I will tell you what I would do with a 1g or higher constant acceleration spaceship. 1. Put probes on every world in the solar system that we know about. Recieve video feed and download it and return it back to Earth upon completion. 2. Put a sub on Europa to explore it's rumored ocean beneath the ice. My gut tells me that it is probably just a bunch of watery lakes and not all over. 3. Nuke Mars... put explosion on video feed for later Earth entertainment consumption. Less for science and more just because I have the power to do silly things and will. 4. Explode a nuke in deep space for same reason. 5. Find out how many nukes it takes to blow up a large asteroid rather than just blow it off course. Answer: A lot. Real reason I'm doing this: Besides the awesome nuclear video clips, I will be reducing mankind's nuclear stockpile in the name of entertainment.

Thank you, your real life experiences with cats will prove invaluable to my worldbuilding. Regarding eyes, I was more likely just to use round pupils like lions have (more color variety though). I figure if little cat eyes were advantageous for big cats... they would be equipped with them. Animals are built quite logically to be optimized for whatever they do. Cat eyes are ideal given their high jumping feets, whereas bigger cats hardly ever jump as high by comparison since it would hurt if they did. So in conclusion, a humanoid cannot jump like a cat in 1g, so pure cat eyes are not an advantage, although having round ones with full color vision and night vision mode could prove useful. With the handicap that they are shortsighted since I don't want them to ovetpowered with my worldbuilding. So cat hearing will be a boon, especially in low light situations. Regarding eyesight, I know in darkness they can see quite well due to the 'inner mirrors' their eyes have behind them. Combined with sound location they no doubt could find prey or companions in the low light conditions with ease. Ironically, humanoid cats are not built as killing machines by any measure, any more than human bodies are, what they are naturally built for thanks to greater range of hearing and scent is detection of other life forms. Which means they make excellent scouts and whatever work requires stalking other living things, whether for killing and eating or simply search and rescue or curiousity.

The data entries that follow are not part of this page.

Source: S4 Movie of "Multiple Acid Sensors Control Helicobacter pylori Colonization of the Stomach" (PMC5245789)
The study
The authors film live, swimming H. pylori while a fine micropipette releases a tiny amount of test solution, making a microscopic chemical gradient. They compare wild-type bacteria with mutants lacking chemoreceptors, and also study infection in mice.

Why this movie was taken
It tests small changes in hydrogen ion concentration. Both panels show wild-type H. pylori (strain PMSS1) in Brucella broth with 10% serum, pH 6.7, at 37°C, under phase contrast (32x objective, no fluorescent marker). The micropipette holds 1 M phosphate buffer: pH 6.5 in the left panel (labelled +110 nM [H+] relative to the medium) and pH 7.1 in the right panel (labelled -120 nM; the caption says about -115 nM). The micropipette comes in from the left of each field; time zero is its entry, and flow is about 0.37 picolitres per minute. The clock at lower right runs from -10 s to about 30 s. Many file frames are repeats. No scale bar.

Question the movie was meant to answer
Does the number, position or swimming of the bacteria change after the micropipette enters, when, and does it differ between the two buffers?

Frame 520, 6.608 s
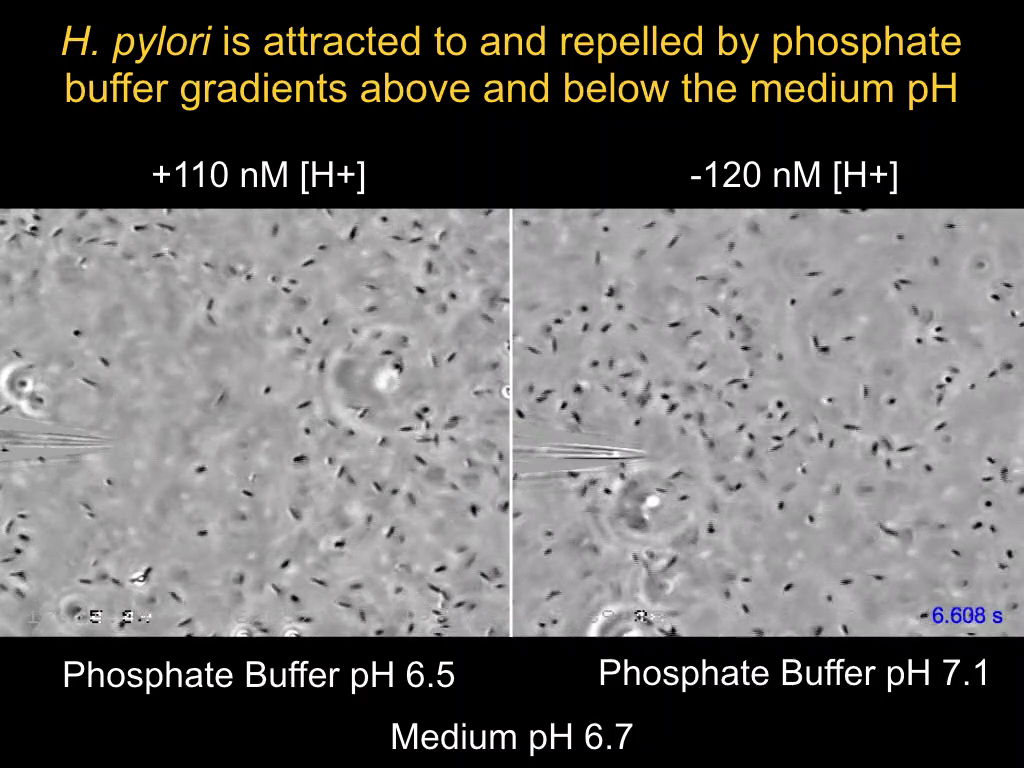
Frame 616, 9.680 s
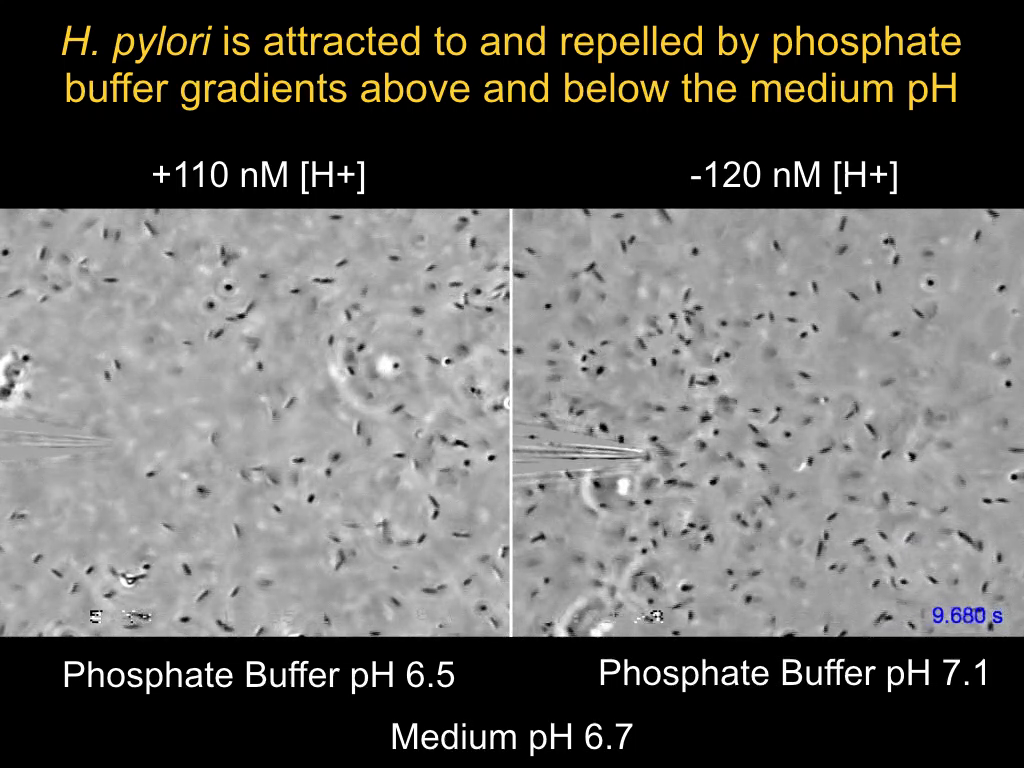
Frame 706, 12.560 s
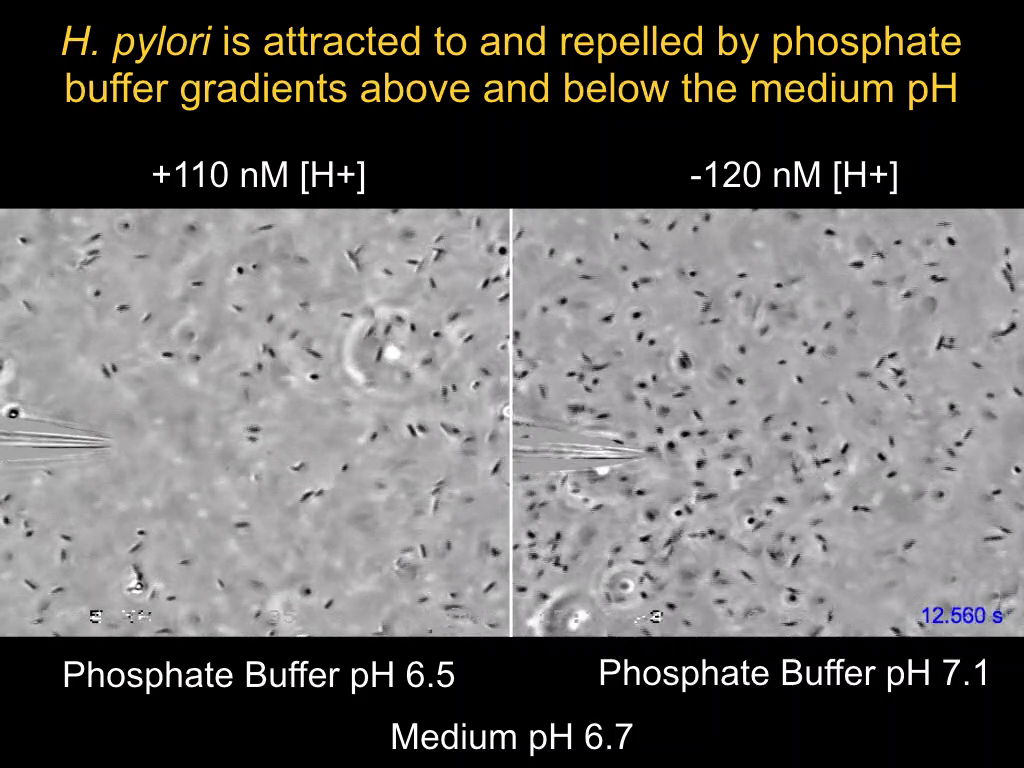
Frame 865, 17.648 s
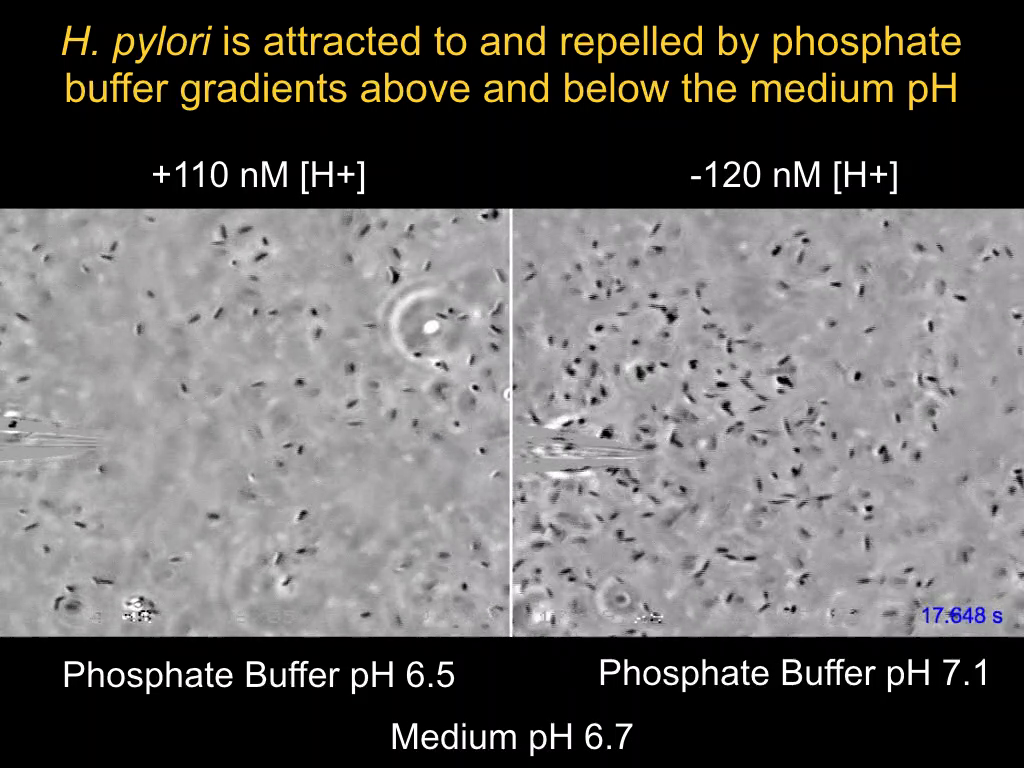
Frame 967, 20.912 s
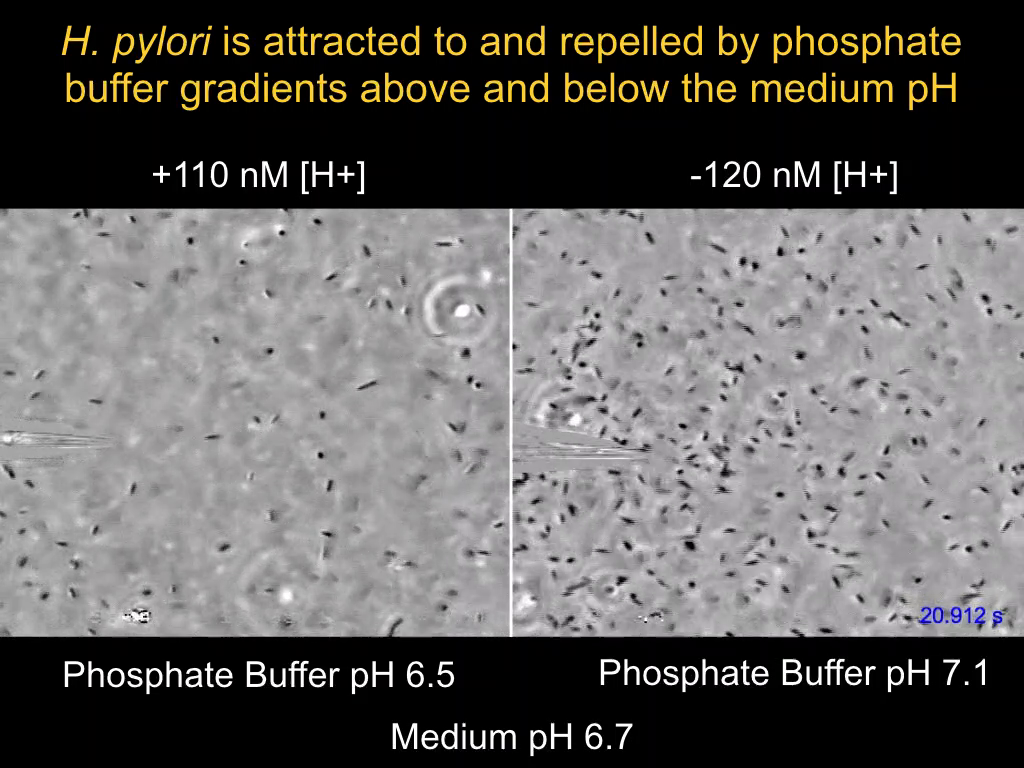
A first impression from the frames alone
Cells respond over the whole field to a source that should change local H+ far less than labelled. Seen: the pH 6.5 field thins and the pH 7.1 field fills many body lengths from the tips; by the end the first holds about 60% fewer visible cells and the second about twice as many. Established: a small steady source falls off as outflow/(4πDr). At the stated 0.37 pL/min and a typical small-ion diffusion coefficient, buffer 10 µm away is diluted roughly ten-thousand-fold, leaving phosphate in the tens to about a hundred micromolar, in a broth with its own buffering. Inference: the labelled difference of about 0.1 µM H+ exists only in the pipette, so the real change at responding cells is probably far smaller, perhaps nanomolar or less. Either the cells sense extremely small H+ changes, the true outflow is larger than stated, or they sense something else carried by the buffer.

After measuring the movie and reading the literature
Pipette acidity is not what bacteria feel
In two filmed fields, Helicobacter left or gathered around a buffer-filled needle tens of micrometres away, where calculation, not measurement, suggests the acidity change is smaller than the roughly 100 nanomolar printed on the movie, so that label describes the needle and is not a measured sensitivity of the bacterium.

The tests that would decide this, local pH at the cells and tracer outflow from the pipette, are absent from all 5 movies, so the size of the stimulus is calculated, not seen.

What is seen: in 2 of 2 panels, one movie per buffer, wild-type H. pylori leaves a pH 6.5 phosphate pipette (219 to 82 objects) and gathers at a pH 7.1 one (135 to 281) by 28-30 s, stable over four thresholds. With a scale borrowed from S7 Fig, density changes by roughly half even 75-100 um away, and most at the tip. Figure 4A plots the same trend. Swimmers may carry the change beyond where it is sensed. Wild type also responded in 3 of 3 other measured movies, to other solutions.

What do the cells feel? The printed +110 and -120 nM are needle minus medium. At 0.372 pL/min the buffer is diluted to about 5e-5 at 10 um and 8e-6 at 60 um. With broth buffering read from S6 Fig, local H+ would change by only 0.17-0.34 and 0.03-0.06 nM. The reader's arithmetic holds, conditional on that flow.

The paper makes this very argument for HCl, then drops it for phosphate. Its own data show the problem: the needle difference needed is 15-25 mM for HCl but 110 nM for phosphate, about 100,000-fold apart.

Is it pH? Very probably. The sign flips at fixed 1 M, intermediate pH does nothing, other acids and NaOH act alike, and the pH 9.2 response largely needs TlpD (1.89x against 1.13x). Against a tidy account: the tlpD mutant rises 1.69x near the tip late, tlpAD loses about half its near-tip cells in HCl, and 40 mM NaOH attracts while pH 7.0 phosphate does not.

How small the change is stays open. PMC11142651 reports 305 fL/min for a similar rig, supporting the stated flow. A textbook resistance estimate with an assumed tip gives hundreds of times more, which would put local changes near the label. My drift test is inconclusive: nothing in S3, but weak outward drift falling with distance in the pH 7.1 panel, which, if real, favours the larger flow.

Conclusion: '100 nM' is not a measured sensitivity. This applies a known point-source limitation, half-stated by the authors and modelled in PMC11142651, to the paper's headline number. Sub-nanomolar sensing remains possible but untested.

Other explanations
1. Outflow much larger than stated (about 50%; compatible with the main claim). A textbook cone-resistance estimate for an assumed 0.5 um tip at 30 hPa gives 95-470 pL/min; real taper, clogging or capillary back-pressure could lower it. AGAINST: PMC11142651 reports a dye-measured 305.5 +/- 31 fL/min for a Femtotip II at 35 hPa, though about 6 pL into 50 uL is about 1e-7 dilution and would be hard to read (inference). My drift test does not settle it: S3 HCl wild type shows none at 100-150 px (-0.07 +/- 1.05 px/s), but the main pH 7.1 panel shows outward drift that falls with distance (1.88 +/- 0.92 px/s at 60-100 px, 1.34 +/- 0.65 at 100-150, about 0.5 beyond 220), as an outflow would give. If real, that is a few hundred pL/min. It is about 2 standard errors, fragments of swimmer tracks contaminate it, and the pH 6.5 panel shows 1.7-2.1 px/s without any fall-off.

2. Cells sense sub-nanomolar H+ changes (about 10%). Follows only if the stated flow is right. No direct evidence.

3. Phosphate, sodium or osmolarity rather than pH as main cause (about 5%). AGAINST: opposite signs at fixed 1 M; pH 6.6 and 7.0 flat (one movie each); 500 mM phosphate pH 6.7 is the buffer control in PMC6715182; TlpD/TlpA dependence; HCl, H2SO4, citrate, NaOH act likewise. FOR a modifying role: the NaOH versus pH 7.0 mismatch above; ionic-strength shift of phosphate pKa.

4. Mechanical pushing or focus change as main cause (under 3%). AGAINST: opposite signs, mutants differ. FOR a small contribution: tlpAD loses about half its cells near the tip in HCl and the drifts in rival 1.

5. Sensing only close to the tip, with swimming spreading the change (about 35% contributor). Raises the relevant H+ change about 6-fold (60 to 10 um), not to 100 nM at stated flow.

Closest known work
Nearest: PMC11142651 (opened by keyword): similar rig (Femtotip II, 35 hPa, about 300 fL/min), diffusion model and A488 dye; a 1 mM source gives about 10 nM at 100 um, the same 1e-5 dilution. Differs: serum with Salmonella/E. coli; H. pylori's 100 nM claim is not revisited in passages read.
PMC5245789 (source, opened): makes the dilution-plus-buffering point for HCl, not for phosphate.
PMC6715182 (opened by keyword): same H. pylori assay and stated flow; 500 mM phosphate pH 6.7 as buffer control; says the source is purposefully concentrated.
PMC8943191 (opened by keyword): E. coli and a low-pH source, local pH estimated by fluorescein and buffering varied, the type of check missing here.
PMC11634455 (opened by keyword): review; no critique of pH sensitivity in passages read.
PMC8406319 (opened by keyword): cites the source for TlpA acid sensing; no reanalysis in passages read.
PMC3143842: tried, not in the open collection.
LEFT AS NEW: only the application to the phosphate experiment, namely the local H+ estimate and the 10^5 mismatch between HCl and phosphate thresholds. Searches 15-18, 22, 29, 30, 37 found no such recalculation, within open titles and abstracts.

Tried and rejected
Detection-threshold check: result stable. Duplicate frames: none adjacent. Outflow from drift of slow particles: inconclusive. S3 wild type and tlpAD show no consistent outward drift; main pH 6.5 shows outward drift without fall-off; main pH 7.1 shows weak outward drift that does fall off (corrected from my first draft, which said neither did). Few near-tip particles, bulk drift and swimmer fragments mean it excludes only flows well above about 10^3 x stated. Independent tracer calibration from amoeba micropipette work: none found. S2 Movie not measured.

Essentially why cat-people are anything but practical. And the inverse of what twain said is also true... a cat-man ruins the man. A cat's visual acuity is anywhere from 20/100 to 20/200, which means a cat has to be at 20 metres to see what an average human can see at 100 or 200 metres. Cats seem to be nearsighted, which means they cannot see far objects as well. The ability to see close objects would be well-suited for hunting and capturing prey. Which means anything past that blur of a figure. Cat hearing has more range, which also means some sounds are less distinct, while others are more so. And smell? Does a human really want scent that good LOL? That includes knowimg WAYY more about people around you that you may or may NOT wanna know. Like: That person did number 2 not long ago, that person ate mexican food earlier, and I know what that person did earlier. You literally have to cherrypick the abilities you want while leaving out others.